_Problem_.
Give again the lines of the data from its first line through the line with "Question the movie was meant to answer". Change nothing.

------------------------------------------------------------------------

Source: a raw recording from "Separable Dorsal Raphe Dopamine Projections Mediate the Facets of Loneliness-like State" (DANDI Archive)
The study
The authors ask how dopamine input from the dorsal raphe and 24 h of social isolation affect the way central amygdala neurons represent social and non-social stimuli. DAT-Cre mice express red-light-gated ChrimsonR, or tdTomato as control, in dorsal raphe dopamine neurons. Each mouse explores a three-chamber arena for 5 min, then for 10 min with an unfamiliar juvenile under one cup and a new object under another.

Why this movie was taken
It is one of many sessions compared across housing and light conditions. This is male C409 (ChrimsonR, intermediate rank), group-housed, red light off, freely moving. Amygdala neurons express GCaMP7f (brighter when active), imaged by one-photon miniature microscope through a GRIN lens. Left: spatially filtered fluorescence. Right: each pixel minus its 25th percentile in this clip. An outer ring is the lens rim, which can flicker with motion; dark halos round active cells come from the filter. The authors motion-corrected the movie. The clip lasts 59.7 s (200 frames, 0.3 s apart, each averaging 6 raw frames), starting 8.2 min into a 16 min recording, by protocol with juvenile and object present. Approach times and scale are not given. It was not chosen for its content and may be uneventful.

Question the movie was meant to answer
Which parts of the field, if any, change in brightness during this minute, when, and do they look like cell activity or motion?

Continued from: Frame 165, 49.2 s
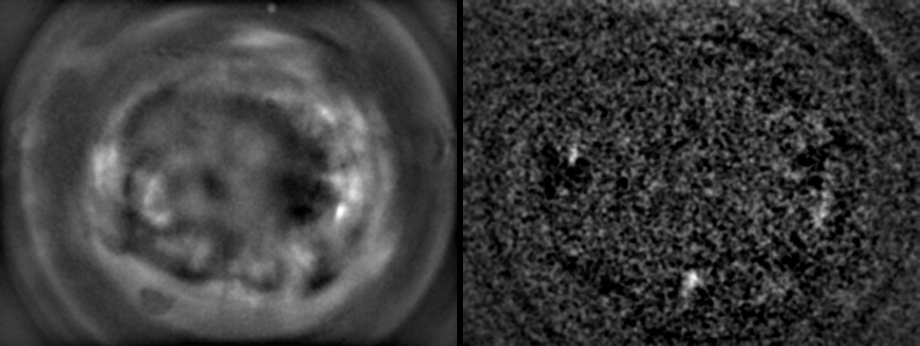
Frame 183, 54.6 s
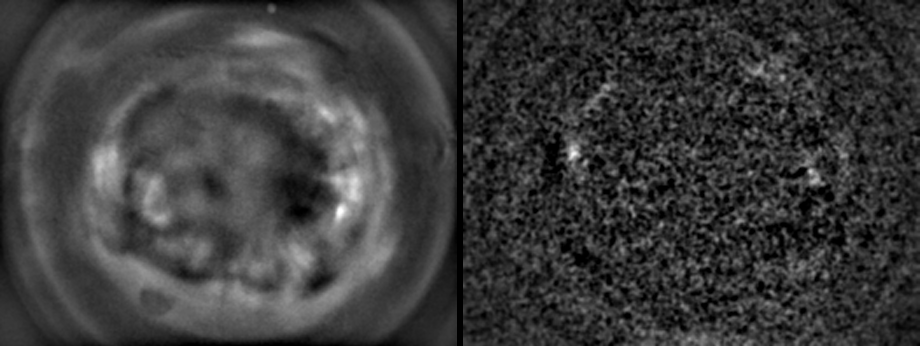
The lower-margin spot switches on and off too fast for calcium alone, which weakens the view that it is a firing neuron. It dims by 49.5 s and is lost by 50.1 s, is only diffuse at 51.0 to 51.3 s, and its site lies below baseline from 51.9 to 52.8 s. It is bright at 53.4 s, compact and brightest at 53.7 s, and wholly gone at 54.0 s. A burst could explain the rise, but GCaMP7f does not clear completely in 0.3 s. A slight movement of the spot through the focal plane could explain such a loss; firing beneath it is only possible.

Along the margin by the paired streaks, a rim-following arc grows to 53.4 s beside a dark strip, then shrinks to a spot by 54.6 s, while a strong outer-ring arc rises and then fades. Bright tissue beside dark tissue, together with the ring, suggests that the brain has been displaced and is partly returning.

Beside the darkest tissue, a speck at 50.1 s becomes adjoining patches at 51.9 s, then a single narrow one at 52.8 s that vanishes at 53.1 s, returns at 53.7 s and is weak at 54.6 s. This blinking favours a shifting edge over a persistently active cell. The centre stays near baseline.

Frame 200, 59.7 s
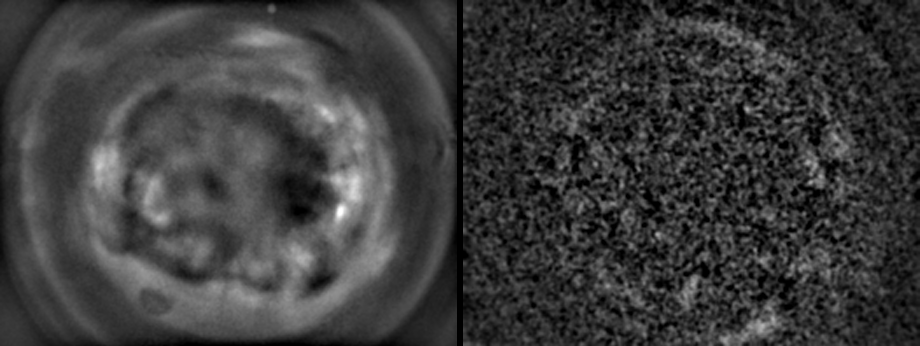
The lower-margin candidate flickers to the end without a convincing calcium transient. Its site is a dark hole at 55.5 s, partly filled by 56.4 s, faintly bright at 57.0 to 57.6 s, dark again at 57.9 s, and weakly bright from 58.8 to 59.4 s before it turns diffuse at 59.7 s. A weak burst could explain the last rise, but the drop from faintly bright to well below baseline within 0.3 s is too fast for GCaMP7f.

By the paired streaks, the spot and its adjoining dark strip fade by 57.0 s, as expected if the brain relaxes against the lens. A band then grows on the lower rim, outside the resolved cells, and an upper-rim arc joins it by 59.7 s, probably a new displacement. Beside the darkest tissue, a patch at 57.9 s is largely lost by 58.8 s.

Over the minute, the upper-lateral patch that rose at 36.0 s and decayed smoothly for several seconds gives the best evidence of firing. The upper-rim streaks near 11 and 20 s have similar time courses but less certain origin. The lower-margin spot changes most often, yet its one-frame losses make it a poor candidate on its own, and the centre shows no widespread activation.

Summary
Central amygdala neurons, mostly GABAergic, signal salient events by firing. Calcium then enters and GCaMP7f brightens quickly, fading over about a second or longer. With the red light off, any dopamine reaching them was the animal's own. At 0.0 s the tissue on both lateral margins stood well above baseline, then declined smoothly over several seconds, through calcium clearance, brain settling, or both. The brain moved clearly against the lens near 20 to 25 s and 50 to 53 s, and probably near 33 to 35 and 59.7 s. One neuron, or tight group, at the upper-lateral edge probably fired at 36.0 s: its patch rose within about 0.6 s and decayed with a time constant near 2.2 s. Thin upper-rim streaks near 11 and 20 s, and briefly near 43 and 46 s, had related time courses. The lower-margin spot brightened repeatedly, most steadily at 14 to 16.5, 26 to 28.5 and 47 to 49 s, but also vanished within 0.3 s at 6.3, 23.4 and 54.0 s, too fast for calcium. The centre stayed near baseline.

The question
The movie answers this partly. Brightness changes mainly around the margin: beside the darkest tissue, along the opposite paired streaks, at the lower-margin and upper-lateral spots and on the rims. The upper-lateral patch at 36.0 to 40 s looks most like cell activity: fast rise, smooth decay in place, almost no darkening beside it, and persistence after the outer ring had returned. The outer patch beside the darkest tissue (38 to 40 s) and the patch above the paired streaks (43 to 46 s) are possible. Motion is clearest where bright and below-baseline areas adjoin or opposite sides change with the outer ring, as at 20.1 to 21.9, 28.8 and 52.8 s. Arc shape alone does not decide, because GRIN lenses are strongly astigmatic and blur peripheral cells (PMC12048154). The lower-margin spot fits neither simple account: it switches faster than GCaMP7f while the rest of the field often changes no more than usual. Without behaviour times, no response can be assigned to the juvenile or object.

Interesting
1. The lower-margin spot is the most variable place in this session and in two others from the same mouse. In one of those it fell from near its maximum to below baseline within 0.3 s and stayed there for about eight seconds. Clear cells in a no-opsin control mouse lost at most about two-fifths of their range in 0.3 s. It may be a cell moving in and out of focus, or light gated by a nearby vessel; both are guesses. Its waveform in the raw frames, against residual motion, would test this.

2. The centre never rose clearly above baseline. Its cells may be silent, out of focus, sparsely labelled or damaged, or may fire so steadily that the 25th-percentile subtraction hides them. The lack of bright transients is fairly secure, its cause is not. Refocusing, looking at the whole session and post-mortem histology would separate these.

3. The best calcium-like event began during a brief brain shift. The animal may have fired this neuron as it moved, or the shift may have exposed a cell that then appeared to fade. I am moderately confident of firing, because the ring recovered within a second and the patch did not. Correlating such events with head acceleration, and imaging a calcium-insensitive fluorophore, would test it.

------------------------------------------------------------------------

_Exercise solution_.
Source: a raw recording from "Separable Dorsal Raphe Dopamine Projections Mediate the Facets of Loneliness-like State" (DANDI Archive)
The study
The authors ask how dopamine input from the dorsal raphe and 24 h of social isolation affect the way central amygdala neurons represent social and non-social stimuli. DAT-Cre mice express red-light-gated ChrimsonR, or tdTomato as control, in dorsal raphe dopamine neurons. Each mouse explores a three-chamber arena for 5 min, then for 10 min with an unfamiliar juvenile under one cup and a new object under another.

Why this movie was taken
It is one of many sessions compared across housing and light conditions. This is male C409 (ChrimsonR, intermediate rank), group-housed, red light off, freely moving. Amygdala neurons express GCaMP7f (brighter when active), imaged by one-photon miniature microscope through a GRIN lens. Left: spatially filtered fluorescence. Right: each pixel minus its 25th percentile in this clip. An outer ring is the lens rim, which can flicker with motion; dark halos round active cells come from the filter. The authors motion-corrected the movie. The clip lasts 59.7 s (200 frames, 0.3 s apart, each averaging 6 raw frames), starting 8.2 min into a 16 min recording, by protocol with juvenile and object present. Approach times and scale are not given. It was not chosen for its content and may be uneventful.

Question the movie was meant to answer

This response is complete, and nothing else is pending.